The Telegraph

‘In The Steps Of The Buddha’
by Sudipta Basu
(The Telegraph. August 28, 1999)

A photo-exhibition on the Dalai Lama and his people focusses on the Tibetan community in exile. Sudipta Basu reports.

The NCPA in Mumbai is hosting an exhibition of photographs and a series of film shows on Tibet and Tibetan community in exile in India and Nepal this week. 'Free Spirit' is UK-based photographer Diane Barker's homage to Dalai Lama and his counrtymen who are working towards rebuilding their lives to preserve their lives to preserve their distinctive culture and lifestyle, and have become the largest and most successful refugee community the world over.

The need to photograph the Dalai Lama and his follower grew within Baker when she came upon his autobiography, My Land And My People. 'My heart seemed to explode within me. Reading him was a spiritual experience. I knew I had to meet him,' says Barker. Her prayers were answered in a year's time when she was commissioned by Tibet Images, a photo library in London, to shoot pictures of the Dalai Lama and his people for a book titled The World Of Dalai Lama.

'Photographing him, and his people was like a meditation. When I photographed them, I simply looked. My mind switched off, and gradually, I found myself getting more and more fascinated,' she says. Barker's exhibit ranges from photograph of a young reincarnated lama looking after a wounded pigeon, to prayer offerings at Dharamsala, ruddy-faced young nuns, to amateur Tibetan Opera performers to the newly arrived Tibetan refugees and their political sloganeering.

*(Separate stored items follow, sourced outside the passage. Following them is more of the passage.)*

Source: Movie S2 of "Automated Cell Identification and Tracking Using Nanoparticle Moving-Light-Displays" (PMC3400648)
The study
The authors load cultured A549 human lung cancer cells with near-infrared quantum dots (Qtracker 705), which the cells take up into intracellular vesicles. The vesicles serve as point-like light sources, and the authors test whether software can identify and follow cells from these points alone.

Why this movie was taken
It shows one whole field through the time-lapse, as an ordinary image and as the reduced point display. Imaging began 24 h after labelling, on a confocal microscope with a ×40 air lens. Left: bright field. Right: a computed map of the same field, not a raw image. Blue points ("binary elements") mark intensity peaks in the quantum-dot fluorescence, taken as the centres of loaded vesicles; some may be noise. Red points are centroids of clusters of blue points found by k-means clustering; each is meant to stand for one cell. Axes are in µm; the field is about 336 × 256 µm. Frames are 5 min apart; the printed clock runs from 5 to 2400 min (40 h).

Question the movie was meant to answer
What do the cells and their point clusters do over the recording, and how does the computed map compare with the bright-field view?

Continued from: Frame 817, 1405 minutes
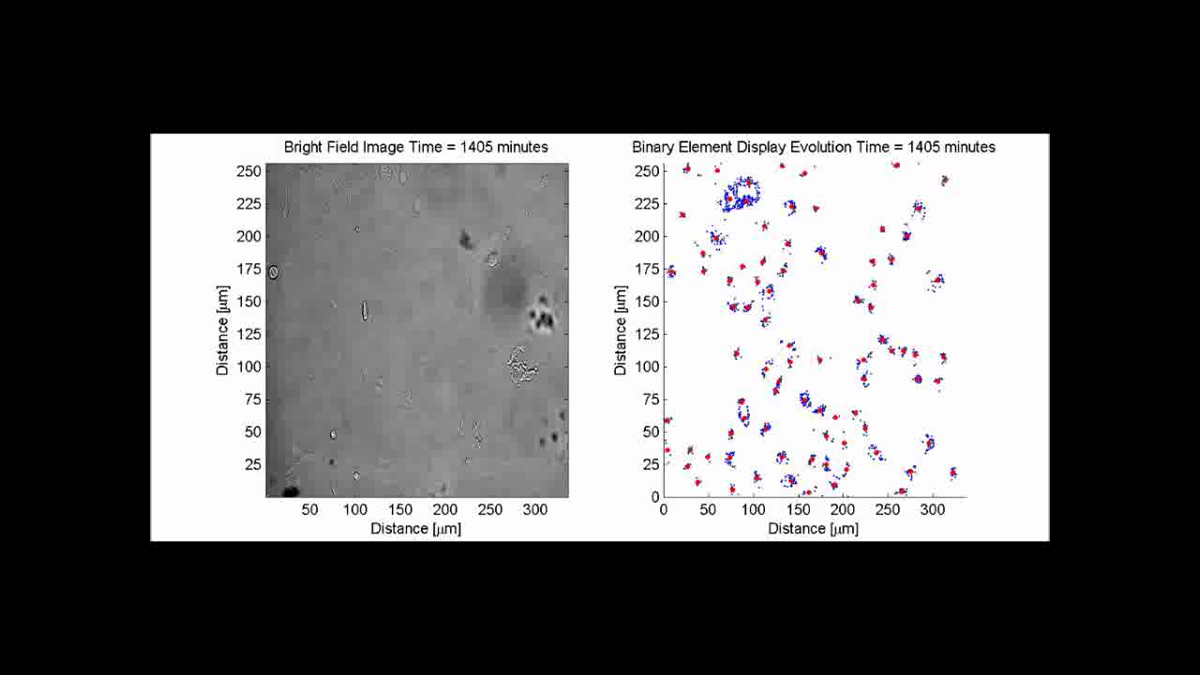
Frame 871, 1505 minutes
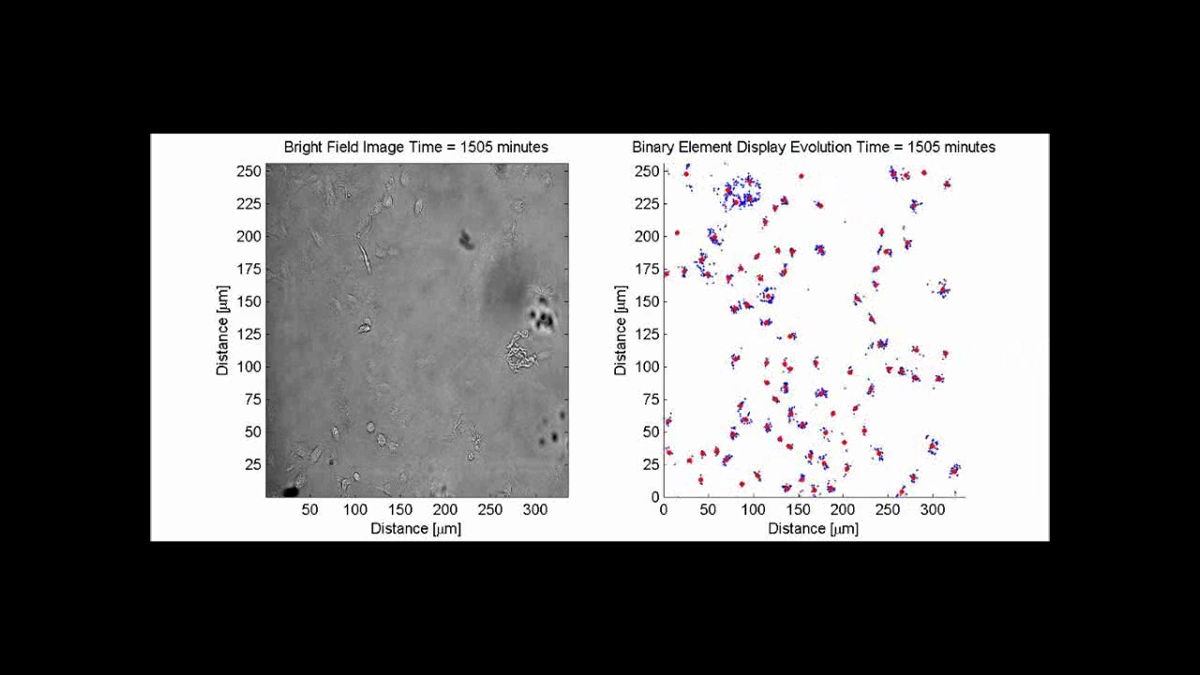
The division wave continues, with at least six more births. The rounded cell I flagged at the left edge parts into two clusters by 1420 minutes, about 20 µm apart at 1505. Below the centre, a densely loaded, ring-bearing cell rounds at 1420 and forms an adjoining pair by 1430–1435; each daughter cluster takes roughly half the points, and the two end about 16 µm apart. In the upper field left of centre, one cell rounds at 1470 and splits by 1480; above it, a ring-bearing cell collapses its ring as it rounds at 1480–1490 and is a pair with two clusters by 1505. A fifth, in the lower field, is compact at 1485 and two by 1505. Right of centre, one rounded cell at 1405–1410 becomes two equal, smaller bodies by 1430, as expected of cleavage, yet two clusters merely draw together there and separate, so the centroid count does not register it. Another birth near the bottom edge is only probable. Centroids reach about 94.

The large ring spreads and fills with scattered points without dividing, suggesting vesicle redistribution or a focus change.

A bright, thread-like body appears by about 1480 in the upper field and no cluster follows it. It lies where no cell was seen shortly before, so it is probably drifting debris.

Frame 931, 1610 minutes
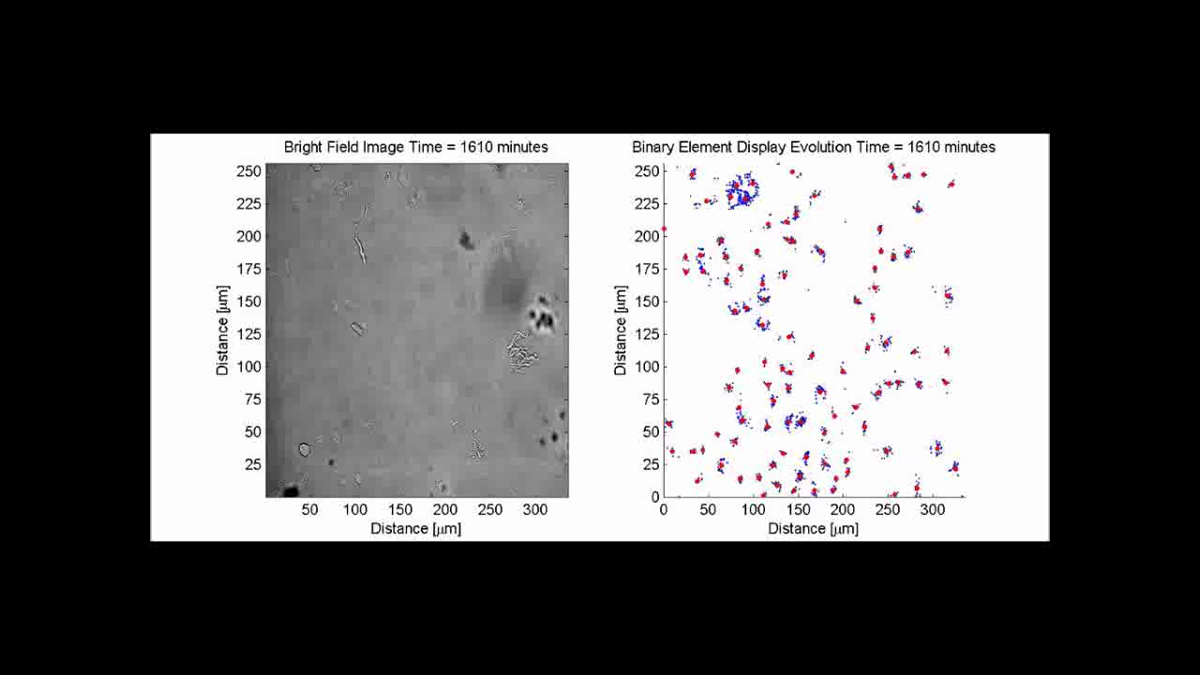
The division wave is tapering but not over, with centroids now about 100. Left of centre, a cell rounds up and shifts about 10 µm by 1540 minutes, then forms an adjoining pair at 1550–1555. Its points keep one centroid until about 1590 and form two clusters roughly 15 µm apart by 1610. The map therefore lags cytokinesis by some 40 minutes, probably until the daughters spread far enough to separate their vesicles. At upper left, a broad oval cell carries a plate-like line across it at 1565–1570, perhaps the metaphase chromosomes, becomes two refractile bodies at 1585 and has two centroids by 1595, a clear birth. Right of centre, a loose vesicle group stretches sideways at 1520 and forms two clusters by 1540, now about 20 µm apart; bright field shows no rounding there, so these could equally be two spread cells parting.

The reverse also occurs: two upper-field clusters draw from about 15 to 5 µm apart, as if cells came into contact.

The large ring clears its centre again, undivided. At lower left, a newly rounded cell may be entering mitosis. The thread-like body pivots near one spot with no lasting cluster, so it is probably loosely caught debris.

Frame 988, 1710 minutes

A landscape painter for 13 years, Barker turned to photography because she found that the medium of watercolour painting was making her more and more introverted. 'With the camera I have overcome my shyness. After all, with the instrument you always find yourself jostling with people,' says Barker.

After the exhibit, she is ready to do more on Tibet, but this time she is keen on photographing the people of Tibet in Tibet, rather than those in exile. The other life that interests her is the one of Tibetan nomads, 'simply for the sheer hardships that the people face'.

To complement the exhibition, Friends of Tibet (INDIA), an Indo-Tibet friendship organisation, has brought a festival of Tibetan films to the city. These include Kundun, a Martin Scorsese film on the true story of the Dalai Lama and his daring struggle to lead his people at the time of intense social upheavel. Tibet in India and The Knowledge Of Healing are a couple of documentary films.

The first was shot during the inauguration of the new main monastery of the Drikung Kargu School of Tibetan Buddhism near Derah Dun. The film shows some rare lama dances historical footage that contextualises the Tibetan situation in exile. The other documentary deals with Tibetan medicine and its holistic approach.

Seven Years In Tibet, a feature film, is based on the book by Heinrich Harrer, featuring Brad Pitt in the lead role. It traces the adventurous escape of a prisoner of war from a POW camp in India, his arduous journey into Tibet and his subsequent friendship with the young Dalai Lama.